Often, people turn to high-caffeine beverages and energy drinks to give them the boost they need to get through the day. However, many of these drinks are loaded with refined sugars and high amounts of caffeine, which can cause a burst of energy, then a rapid crash.
Learn lifestyle strategies that help eliminate this roller coaster effect while boosting energy throughout the day.
- Get a Good Night’s Sleep
- Get Moving
- Eat a Healthy Breakfast
- Stay Hydrated
- Reduce Stress
- Choose Whole Grains, Limit Sugar
- Turn Coffee into a Protein Drink
- Choose Healthy Snacks
- Increase Magnesium Intake
- Achieve pH Balance
Get a Good Night’s Sleep
Getting between seven and nine hours of sleep per night is optimal. However, the actual time a person falls asleep is also important. Sleeping from 2 a.m. to 10 a.m. may not be as restorative as sleeping from 10 p.m. to 6 a.m. This is because many restorative processes, including hormone secretion, body temperature and digestion, are linked to natural light exposure. Aim to go to bed and get up at the same time every day, even on the weekends.

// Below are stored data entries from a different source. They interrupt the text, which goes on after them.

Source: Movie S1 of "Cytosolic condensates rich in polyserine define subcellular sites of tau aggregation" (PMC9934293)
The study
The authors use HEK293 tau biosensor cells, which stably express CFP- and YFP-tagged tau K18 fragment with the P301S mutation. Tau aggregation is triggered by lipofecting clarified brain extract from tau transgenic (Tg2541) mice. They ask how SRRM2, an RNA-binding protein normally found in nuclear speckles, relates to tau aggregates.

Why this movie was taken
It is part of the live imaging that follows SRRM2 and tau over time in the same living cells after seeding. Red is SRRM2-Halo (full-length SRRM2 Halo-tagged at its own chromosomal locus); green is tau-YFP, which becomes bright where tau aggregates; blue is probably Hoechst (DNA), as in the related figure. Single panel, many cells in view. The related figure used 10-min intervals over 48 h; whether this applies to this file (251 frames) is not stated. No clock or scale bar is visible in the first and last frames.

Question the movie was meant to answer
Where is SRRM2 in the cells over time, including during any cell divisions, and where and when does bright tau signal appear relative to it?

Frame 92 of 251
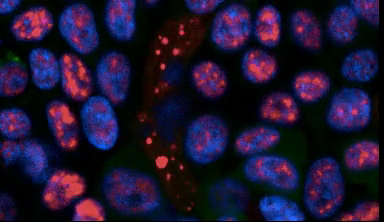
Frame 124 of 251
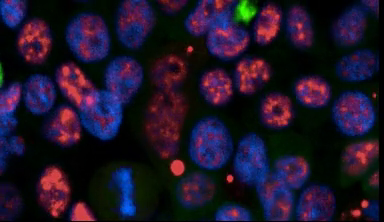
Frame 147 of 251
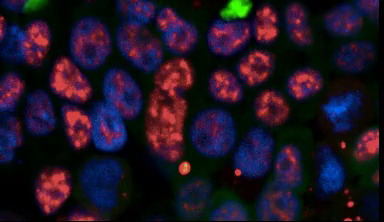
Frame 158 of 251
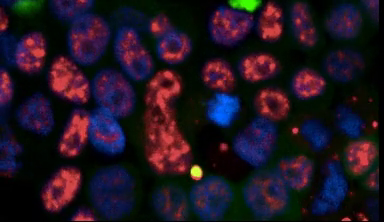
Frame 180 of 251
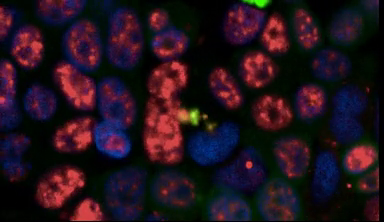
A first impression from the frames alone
Both clear tau-on-SRRM2 conversions follow apparently abnormal mitoses. Frames: the large cell splits its DNA unevenly, but its two masses stay pressed together and later form one waisted nucleus. Its neighbour stays condensed from about frame 149 to 158, and by frame 164 only one nucleus is seen, with no anaphase or sister. These two cells make the SRRM2 foci that gain bright tau. The far-edge cell separates two daughters and holds diffuse tau plus foci without bright tau; the cell at metaphase in frame 124 behaves similarly. Inference: failed cytokinesis or mitotic slippage may leave larger foci, a pooled cytoplasm or longer seed exposure, making conversion likelier than after ordinary division. Only two positive cells and one optical plane, so a hidden sister is possible.

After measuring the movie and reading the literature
Some tau clumps follow faulty cell divisions
In hand-picked movies, tau clumps formed on droplets left from cell division in five cells, of which three left division abnormally, one probably did and one could not be judged, but a sixth cell failed to divide without such clumps, so a causal link is untested.

The decisive tests are missing: there is no unbiased count of divisions, no depth information and no membrane marker. What follows is a count of a few cells in movies chosen by the authors.

The proposal joins two claims: both Movie S1 cells that build bright tau on SRRM2 foci divided abnormally, and abnormal division makes conversion likelier. The first holds for 1 of 2 cells. The large cell forms a branched plate, pinches around its chromosomes, and its halves rejoin; two touching DNA masses later share a waisted outline. Its largest focus stays free of tau until about frame 143, then reaches 0.73 at 157.

The neighbour stays condensed for about ten frames, but at 158-160 the DNA moves right and leaves a rounded, DNA-free lobe apparently pinched off. Foci form in the lobe and beside the nucleus, and both groups gain tau. This suggests partition with a sister nucleus out of plane or lost. No second nucleus was found, and DNA content could not decide because that measure failed in a comparison cell. The far-edge division, offered as normal, ends with two nuclei pressed together.

Across the movies opened, five dividing cells converted: three left mitosis abnormally (S1 large, S7, S11), one probably did (S4), one is undecided. The S4 cell shows a multi-armed plate and two nuclei, drawn as one cell in Fig. 4C. S7 exits with one nucleus, although a pale patch precedes its large foci. S11 reforms one lobed nucleus, but filming starts late, and only one of two foci converts.

Against cause: an earlier S7 cell also exits as one nucleus, and its foci disappear without tau. Far-edge foci persist without tau. Delays differ widely between cells. In S3 a speckle converts without visible host mitosis, and speckles account for more counted aggregates than mitotic granules.

I therefore favour frequent faulty mitosis plus selection of showcased cells. A real effect remains possible: a paper seen only in abstract derives abscission checkpoint bodies from such granules after mitotic errors. Neither the source passages read nor the biosensor study opened scores division outcome against conversion on these granules. Fig. S3 was read by legend only. The useful next test is to follow every mitosis in seeded cells, scoring exit outcome and granule lifetime separately.

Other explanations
(1) Abnormal exit raises conversion, perhaps through longer-lived granules: about 25%. FOR: S1 large cell; S4 (multi-armed plate, two nuclei, two foci, both converting, later a tau bridge); S7 (no anaphase seen, one nucleus, tau with foci at 54-55); S11 (one lobed nucleus). AGAINST: the S7 failed exit without conversion; persistent tau-free far-edge foci; no common delay (at exit in S7, 55-60 frames later in S1); S7 has a pale patch in the mitotic cell already at 48 and 51, so tau there may precede the large foci; S11 filming starts with DNA already condensed and uses a fragment (SRRM2ct), and only one of its two foci converts; S4 does end with two separate nuclei.
(2) Chance or unseen differences in seed uptake: about 15%. FOR: five converters only. Reporter level does not sort cells (neighbour 0.019-0.043, far edge 0.009-0.017, frame-124 cell 0.065-0.079; values in SRRM2-rich cells are biased down).
(3) For the neighbour alone, slippage: about 20%; the pinched-off lobe argues against it, the missing second nucleus for it.
(4) Damage from Hoechst and repeated light causing bad mitoses: a plausible contributor, not testable here.

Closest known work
Nearest opened: PMC9934293 (source): same conversion of mitotic granules; division outcome not scored in passages read. PMC12934672 (opened, keyword passages): same kind of biosensor; relates mitosis to NUCLEAR tau aggregates (about 20% after mitosis, 80% without); does not score cytokinesis failure. Abstract opening only, not opened: PMC8437436 (abscission checkpoint bodies derive from mitotic interchromatin granules when mitotic errors hold the checkpoint; no tau), PMC12926022 (polyserine assemblies act as tau sites partly by localising seeds), PMC13672370 (slippage gives unstable nuclei; no tau). Left as new: only the co-occurrence, in 3 to 4 of 5 showcased cells, of abnormal exit and conversion.

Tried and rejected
Integrated DNA as a test of partition: failed its own check in the frame-124 cell and depends on threshold. Low-intensity Hoechst search for a hidden sister: nothing seen, not proof of absence in one plane. Focus size: does not sort the cells consistently (far edge 43-46 px negative, neighbour 3-51 px converting at frame 166, large cell 99-151 px converting). Reporter level: does not sort them. Frame duplication or splicing: none seen. An unbiased count of every mitosis in all movies was not done.

A brief bout of exercise (as little as 10 minutes) can improve energy levels and a person’s mood. Physical activity, even walking, is a great energy booster. Walking can be done anywhere and only requires a good pair of shoes. To achieve health benefits, it is recommended that adults engage in about 2.5 hours of moderate-intensity physical activity, such as brisk walking, each week.
Eat a Healthy Breakfast
People who skip breakfast are essentially running on empty. Research has shown that breakfast eaters have more energy throughout the day, in addition to more success with weight loss and maintenance. Keep breakfast healthy by incorporating sources of lean protein, healthy fats and whole grains, such as whole-wheat toast with peanut butter and a banana.
Even slight dehydration can leave a person feeling tired and lethargic. Keep a tall glass of water or a water bottle with you throughout the day. Note that hunger is sometimes mistaken for thirst, but fatigue can also be a mask for thirst. Cut down on alcohol intake because it dehydrates and can also interfere with deep sleep.
Stress has a major impact on energy levels. Stress can leave a person feeling both mentally and physically exhausted. Even low but chronic levels of stress will negatively affect a person over time. Try to take 20 minutes for yourself every day just to relax. Turn the TV and computer off, sip some tea, and read a book or listen to music.
Choose Whole Grains, Limit Sugar
Eating whole grains provides a slow and steady release of fuel (carbohydrates) into the bloodstream, keeping energy levels consistent and balanced throughout the day. Refined-flour products, sweets and other high-sugar foods cause a spike in blood sugar, which allows for a temporary energy boost that is then followed by a rapid decrease in blood sugar. This roller coaster of high and low blood sugar leaves a person depleted.
Turn Coffee into a Protein Drink
Put skim or reduced-fat milk in coffee instead of creamer. The protein in milk helps sustain energy levels, as well as provides some bone-building calcium. Create a healthy breakfast by pairing it with a healthy fat, such as an ounce of almonds.
Choose Healthy Snacks
It is important to snack throughout the day. However, make smart snack choices. Have a couple of snacks that combine protein, fiber and a little fat, such as an apple and string cheese or yogurt and nuts. This helps to sustain energy levels throughout the day. The carbohydrates provide an energy boost, protein keeps energy up and the fat makes energy last.
Increase Magnesium Intake
Eating a varied and healthy diet is important to ensure nutrition needs are met; however, if energy levels are not where they should be, it could indicate a magnesium deficiency. Magnesium is an important mineral needed for more than 300 biochemical reactions in the body. It can specifically affect energy levels because magnesium is necessary to break down glucose for use by the body as energy. Recommended daily amounts–400–420 mg for men and 310–320 mg for women–can be obtained by eating a variety of foods such as whole grains, beans, milk, fish and nuts.
Achieve pH Balance
After being digested, absorbed and metabolized, foods release either an acid or an alkaline base (bicarbonate) into the blood. Grains, fish, meat, poultry, shellfish, cheese, milk and salt all produce acid. Fruits and vegetables produce alkaline. A diet high in acid-producing foods causes an imbalance between acid and alkaline, which could lead to loss of essential minerals such as potassium, magnesium, calcium and sodium as the body tries to restore equilibrium. This imbalance is thought to affect immune systems and decrease energy levels. To ensure a balance, be sure to eat a diet that includes lots of alkaline foods, such as leafy green vegetables, beets, celery, figs, dates and cantaloupes.